## Task details:
Although the entries contain pictures, only their text goes into the copy, set down exactly.

* * * * * * *

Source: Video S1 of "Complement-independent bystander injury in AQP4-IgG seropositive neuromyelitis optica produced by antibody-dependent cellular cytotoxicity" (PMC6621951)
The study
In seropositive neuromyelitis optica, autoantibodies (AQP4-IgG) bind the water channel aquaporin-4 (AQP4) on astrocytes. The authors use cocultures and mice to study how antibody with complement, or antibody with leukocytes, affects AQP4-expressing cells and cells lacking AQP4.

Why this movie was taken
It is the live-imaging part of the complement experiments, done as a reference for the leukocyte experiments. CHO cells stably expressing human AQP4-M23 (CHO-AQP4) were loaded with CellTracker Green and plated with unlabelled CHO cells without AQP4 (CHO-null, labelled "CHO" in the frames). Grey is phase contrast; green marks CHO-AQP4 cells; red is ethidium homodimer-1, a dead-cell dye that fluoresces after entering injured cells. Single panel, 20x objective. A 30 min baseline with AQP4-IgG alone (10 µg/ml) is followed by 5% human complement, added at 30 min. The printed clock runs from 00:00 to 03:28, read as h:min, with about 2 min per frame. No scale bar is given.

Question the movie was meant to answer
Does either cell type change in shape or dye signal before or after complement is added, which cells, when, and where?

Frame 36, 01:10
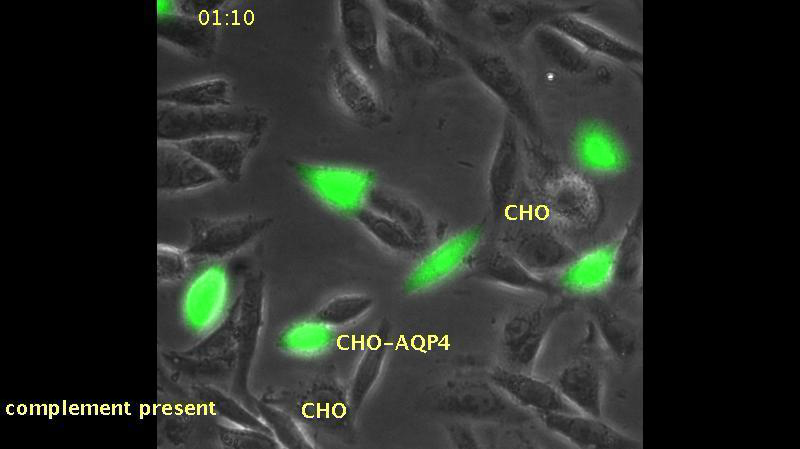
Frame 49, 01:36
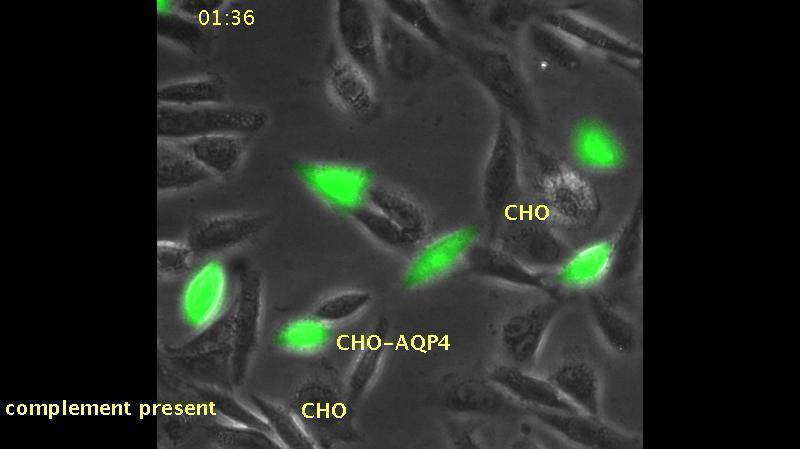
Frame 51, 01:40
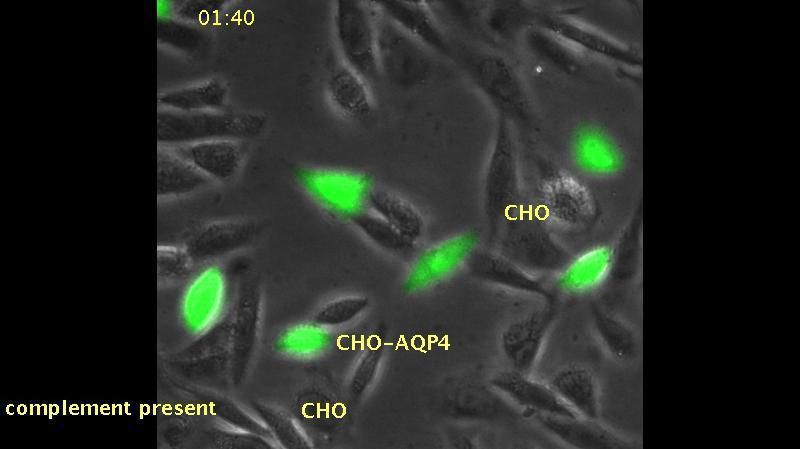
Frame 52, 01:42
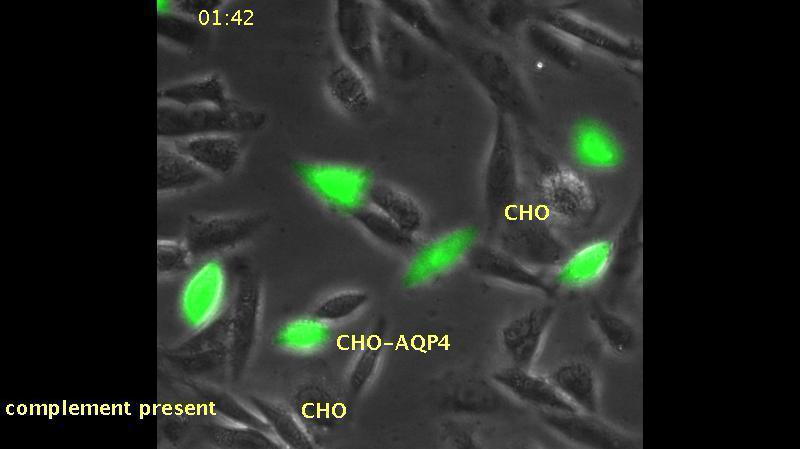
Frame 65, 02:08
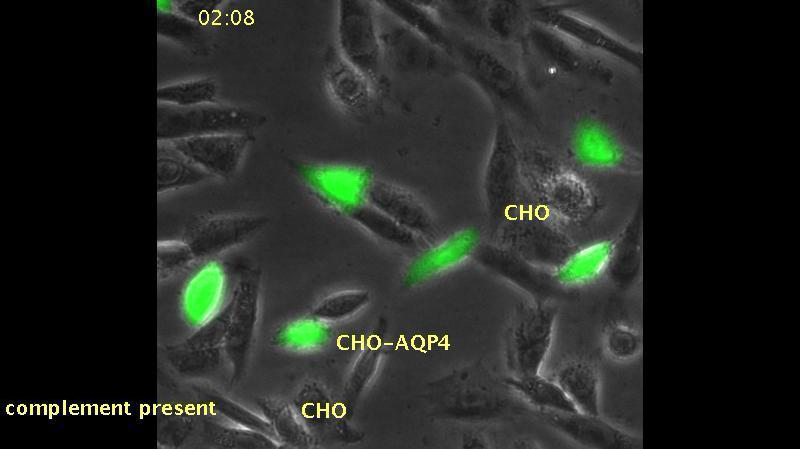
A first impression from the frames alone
A cell lacking AQP4 dies first, while both nearby targets never take up the dead-cell dye. Seen: this CHO-null cell blebs by 02:36 and shows ethidium homodimer-1 at 02:40-02:42, about 16-20 min before any CHO-AQP4 cell. The upper-right and lower-right targets beside it stay CellTracker-positive and ethidium-negative to 03:28. The background would predict targets dying first and neighbours following. Inference: intact, antibody-coated targets may release C5b67 or C5b-9 onto a more vulnerable neighbour, so bystander killing would not need target lysis. Alternatively, serum antibodies to hamster antigens, general serum toxicity or light damage kill this cell independently. This is a single cell with no antibody-free control.

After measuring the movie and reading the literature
Cell without antibody's target died before targets
In one culture treated with antibody and complement, the first cell to let in the dead-cell dye (one of two such cells lacking the antibody's target) did so 16-18 minutes before any target cell, while the two target cells beside it still kept the dye out when filming ended.

What is missing comes first. There is no control movie, no C5b-9 label, no wider field and only one complement movie, so the cause of this death cannot be tested here. The one causal test available, whether closeness to a target predicts null-cell death, gave no support: 0 of 10 null cells lying nearer to a target than the dead cell died, and 14 of the 16 nearest survived (positions by eye).

The observation itself is correct, for one cell. Complement is added at 00:30. A flat unlabelled cell between two CHO-AQP4 cells blebs at 02:36 and its nucleus turns red at 02:40-02:42, the first death in the field. The first CHO-AQP4 cell, 223 pixels away, blebs by 02:54 and reddens at 02:58. A second target and a second null cell follow at about 03:12, so 2 of 6 scored targets and 2 of about 34 null cells die. The two flanking targets show no measurable red to 03:28, while the same measure gives about +175 to +180 levels in the dying targets.

The null cell develops a bright granular rim from 00:44-00:48, long before dye entry. That may be early injury, but another null cell becomes granular and does not take up dye. One flanking target contracts into a bright spindle; the other changes little.

The likeliest reading, about even odds, is complement bystander injury without prior lysis of the adjacent targets. It rests on the paper's fixed cultures, where C1q is only on CHO-AQP4 cells, C5b-9 is on both, and control death is a few per cent. Transfer of terminal complexes to this cell is inference. Against it stand the proximity count, a possible source beyond the image edge 43 pixels away, and weak order statistics: a null cell comes first half the time by chance, and both neighbours survive 40% of the time. Two of 34 is also near background.

The source paper does not state the order. Its counts are made around dead targets at one endpoint, although its arrows mark this cell first. The nearest known result is the same laboratory's 2018 study (PMC6198534): neurons touching astrocytes took up dye while only a subset of astrocytes were permeabilised, and C6-depleted serum abolished killing. What remains new is one timed example in CHO cells. In the NK movie bystanders also redden before the target, but by NK contact.

Scoring null deaths around living and dead targets over many fields, with control IgG and C6-depleted serum, would settle it. I rate this a real, modest, single-cell case of a known kind.

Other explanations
1. Independent death (serum antibodies to hamster antigens, serum toxicity, poor health): about 25%. For: 1 cell; 2 of about 34 null cells dead is close to the few per cent control background in Fig. 1c, which however was measured at 2 h and not 3 h; no proximity effect; another null cell becomes granular far from the dead targets. Against: change begins 14-18 min after complement; same bleb-then-dye sequence as the targets.
2. Dead CHO-AQP4 cell outside the field: about 12%. For: the null cell is 43 px from the right edge, probably within the paper's 100 um range (inference; no scale bar). Against: two live targets lie closer.
3. Misidentified CHO-AQP4 cell with weak or lost label: about 6%. For: dim green patch by the corner target, display thresholding. Against: authors report 100% label retention; no green at baseline.
4. Light or dye toxicity: about 4%. Against: many null cells away from NK cells in S2 stay dye-free to 03:28; no red rise in either baseline.
5. Late dye detection in targets: about 3%. Against: blebbing gives the same order; dead targets show strong red.

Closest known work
Nearest: PMC6198534 (opened), same laboratory, 2018. Same: AQP4-IgG + human complement, phase plus ethidium homodimer time-lapse; early damage and dye uptake in neurons touching astrocytes, while astrocytes changed shape and 'only a subset' were permeabilised; C1q only on astrocytes, C5b-9 on both; no killing with C1q- or C6-depleted serum; toxin-killed astrocytes did not kill neurons. Differs: low-CD59 neurons, not CHO cells of one parental line; no explicit order of a bystander against its own surviving neighbours. LEFT AS NEW: one timed example of that order, in CHO cells. PMC6621951 (opened): the source. PMC5134246 (opened in part): human complement alone kills mouse neurons and oligodendrocytes in monoculture, a precedent for rival 1, not hamster cells. PMC5532786, PMC5316191 (openings only): CD59 limits AQP4-IgG complement injury. The earlier oligodendrocyte bystander paper is known only as cited there, not opened.

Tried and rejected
Closeness to targets as support for a bystander cause: came out against (0 of 10 nearer null cells died; centres placed by eye, so approximate). CellTracker loss as a sign of sublytic injury: rejected, green is saturated and thresholded area falls in every target. Fixed-box red counts: rejected for the upper-right target because of the bleb and arrow, replaced by target masks. Early granular rim as a specific sign of coming death: weakened, the top-centre null cell also becomes granular and does not take up dye. Movie S2 as a repeat: rejected, NK contact. Searches for hamster-cell lysis by human serum and bystander-first complement lysis returned nothing relevant. No true scale; distances are in pixels.

* * * * * * *

## Solution for this exercise:
Source: Video S1 of "Complement-independent bystander injury in AQP4-IgG seropositive neuromyelitis optica produced by antibody-dependent cellular cytotoxicity" (PMC6621951)
The study
In seropositive neuromyelitis optica, autoantibodies (AQP4-IgG) bind the water channel aquaporin-4 (AQP4) on astrocytes. The authors use cocultures and mice to study how antibody with complement, or antibody with leukocytes, affects AQP4-expressing cells and cells lacking AQP4.

Why this movie was taken
It is the live-imaging part of the complement experiments, done as a reference for the leukocyte experiments. CHO cells stably expressing human AQP4-M23 (CHO-AQP4) were loaded with CellTracker Green and plated with unlabelled CHO cells without AQP4 (CHO-null, labelled "CHO" in the frames). Grey is phase contrast; green marks CHO-AQP4 cells; red is ethidium homodimer-1, a dead-cell dye that fluoresces after entering injured cells. Single panel, 20x objective. A 30 min baseline with AQP4-IgG alone (10 µg/ml) is followed by 5% human complement, added at 30 min. The printed clock runs from 00:00 to 03:28, read as h:min, with about 2 min per frame. No scale bar is given.

Question the movie was meant to answer
Does either cell type change in shape or dye signal before or after complement is added, which cells, when, and where?

Frame 36, 01:10
Frame 49, 01:36
Frame 51, 01:40
Frame 52, 01:42
Frame 65, 02:08
A first impression from the frames alone
A cell lacking AQP4 dies first, while both nearby targets never take up the dead-cell dye. Seen: this CHO-null cell blebs by 02:36 and shows ethidium homodimer-1 at 02:40-02:42, about 16-20 min before any CHO-AQP4 cell. The upper-right and lower-right targets beside it stay CellTracker-positive and ethidium-negative to 03:28. The background would predict targets dying first and neighbours following. Inference: intact, antibody-coated targets may release C5b67 or C5b-9 onto a more vulnerable neighbour, so bystander killing would not need target lysis. Alternatively, serum antibodies to hamster antigens, general serum toxicity or light damage kill this cell independently. This is a single cell with no antibody-free control.

After measuring the movie and reading the literature
Cell without antibody's target died before targets
In one culture treated with antibody and complement, the first cell to let in the dead-cell dye (one of two such cells lacking the antibody's target) did so 16-18 minutes before any target cell, while the two target cells beside it still kept the dye out when filming ended.

What is missing comes first. There is no control movie, no C5b-9 label, no wider field and only one complement movie, so the cause of this death cannot be tested here. The one causal test available, whether closeness to a target predicts null-cell death, gave no support: 0 of 10 null cells lying nearer to a target than the dead cell died, and 14 of the 16 nearest survived (positions by eye).

The observation itself is correct, for one cell. Complement is added at 00:30. A flat unlabelled cell between two CHO-AQP4 cells blebs at 02:36 and its nucleus turns red at 02:40-02:42, the first death in the field. The first CHO-AQP4 cell, 223 pixels away, blebs by 02:54 and reddens at 02:58. A second target and a second null cell follow at about 03:12, so 2 of 6 scored targets and 2 of about 34 null cells die. The two flanking targets show no measurable red to 03:28, while the same measure gives about +175 to +180 levels in the dying targets.

The null cell develops a bright granular rim from 00:44-00:48, long before dye entry. That may be early injury, but another null cell becomes granular and does not take up dye. One flanking target contracts into a bright spindle; the other changes little.

The likeliest reading, about even odds, is complement bystander injury without prior lysis of the adjacent targets. It rests on the paper's fixed cultures, where C1q is only on CHO-AQP4 cells, C5b-9 is on both, and control death is a few per cent. Transfer of terminal complexes to this cell is inference. Against it stand the proximity count, a possible source beyond the image edge 43 pixels away, and weak order statistics: a null cell comes first half the time by chance, and both neighbours survive 40% of the time. Two of 34 is also near background.

The source paper does not state the order. Its counts are made around dead targets at one endpoint, although its arrows mark this cell first. The nearest known result is the same laboratory's 2018 study (PMC6198534): neurons touching astrocytes took up dye while only a subset of astrocytes were permeabilised, and C6-depleted serum abolished killing. What remains new is one timed example in CHO cells. In the NK movie bystanders also redden before the target, but by NK contact.

Scoring null deaths around living and dead targets over many fields, with control IgG and C6-depleted serum, would settle it. I rate this a real, modest, single-cell case of a known kind.

Other explanations
1. Independent death (serum antibodies to hamster antigens, serum toxicity, poor health): about 25%. For: 1 cell; 2 of about 34 null cells dead is close to the few per cent control background in Fig. 1c, which however was measured at 2 h and not 3 h; no proximity effect; another null cell becomes granular far from the dead targets. Against: change begins 14-18 min after complement; same bleb-then-dye sequence as the targets.
2. Dead CHO-AQP4 cell outside the field: about 12%. For: the null cell is 43 px from the right edge, probably within the paper's 100 um range (inference; no scale bar). Against: two live targets lie closer.
3. Misidentified CHO-AQP4 cell with weak or lost label: about 6%. For: dim green patch by the corner target, display thresholding. Against: authors report 100% label retention; no green at baseline.
4. Light or dye toxicity: about 4%. Against: many null cells away from NK cells in S2 stay dye-free to 03:28; no red rise in either baseline.
5. Late dye detection in targets: about 3%. Against: blebbing gives the same order; dead targets show strong red.

Closest known work
Nearest: PMC6198534 (opened), same laboratory, 2018. Same: AQP4-IgG + human complement, phase plus ethidium homodimer time-lapse; early damage and dye uptake in neurons touching astrocytes, while astrocytes changed shape and 'only a subset' were permeabilised; C1q only on astrocytes, C5b-9 on both; no killing with C1q- or C6-depleted serum; toxin-killed astrocytes did not kill neurons. Differs: low-CD59 neurons, not CHO cells of one parental line; no explicit order of a bystander against its own surviving neighbours. LEFT AS NEW: one timed example of that order, in CHO cells. PMC6621951 (opened): the source. PMC5134246 (opened in part): human complement alone kills mouse neurons and oligodendrocytes in monoculture, a precedent for rival 1, not hamster cells. PMC5532786, PMC5316191 (openings only): CD59 limits AQP4-IgG complement injury. The earlier oligodendrocyte bystander paper is known only as cited there, not opened.

Tried and rejected
Closeness to targets as support for a bystander cause: came out against (0 of 10 nearer null cells died; centres placed by eye, so approximate). CellTracker loss as a sign of sublytic injury: rejected, green is saturated and thresholded area falls in every target. Fixed-box red counts: rejected for the upper-right target because of the bleb and arrow, replaced by target masks. Early granular rim as a specific sign of coming death: weakened, the top-centre null cell also becomes granular and does not take up dye. Movie S2 as a repeat: rejected, NK contact. Searches for hamster-cell lysis by human serum and bystander-first complement lysis returned nothing relevant. No true scale; distances are in pixels.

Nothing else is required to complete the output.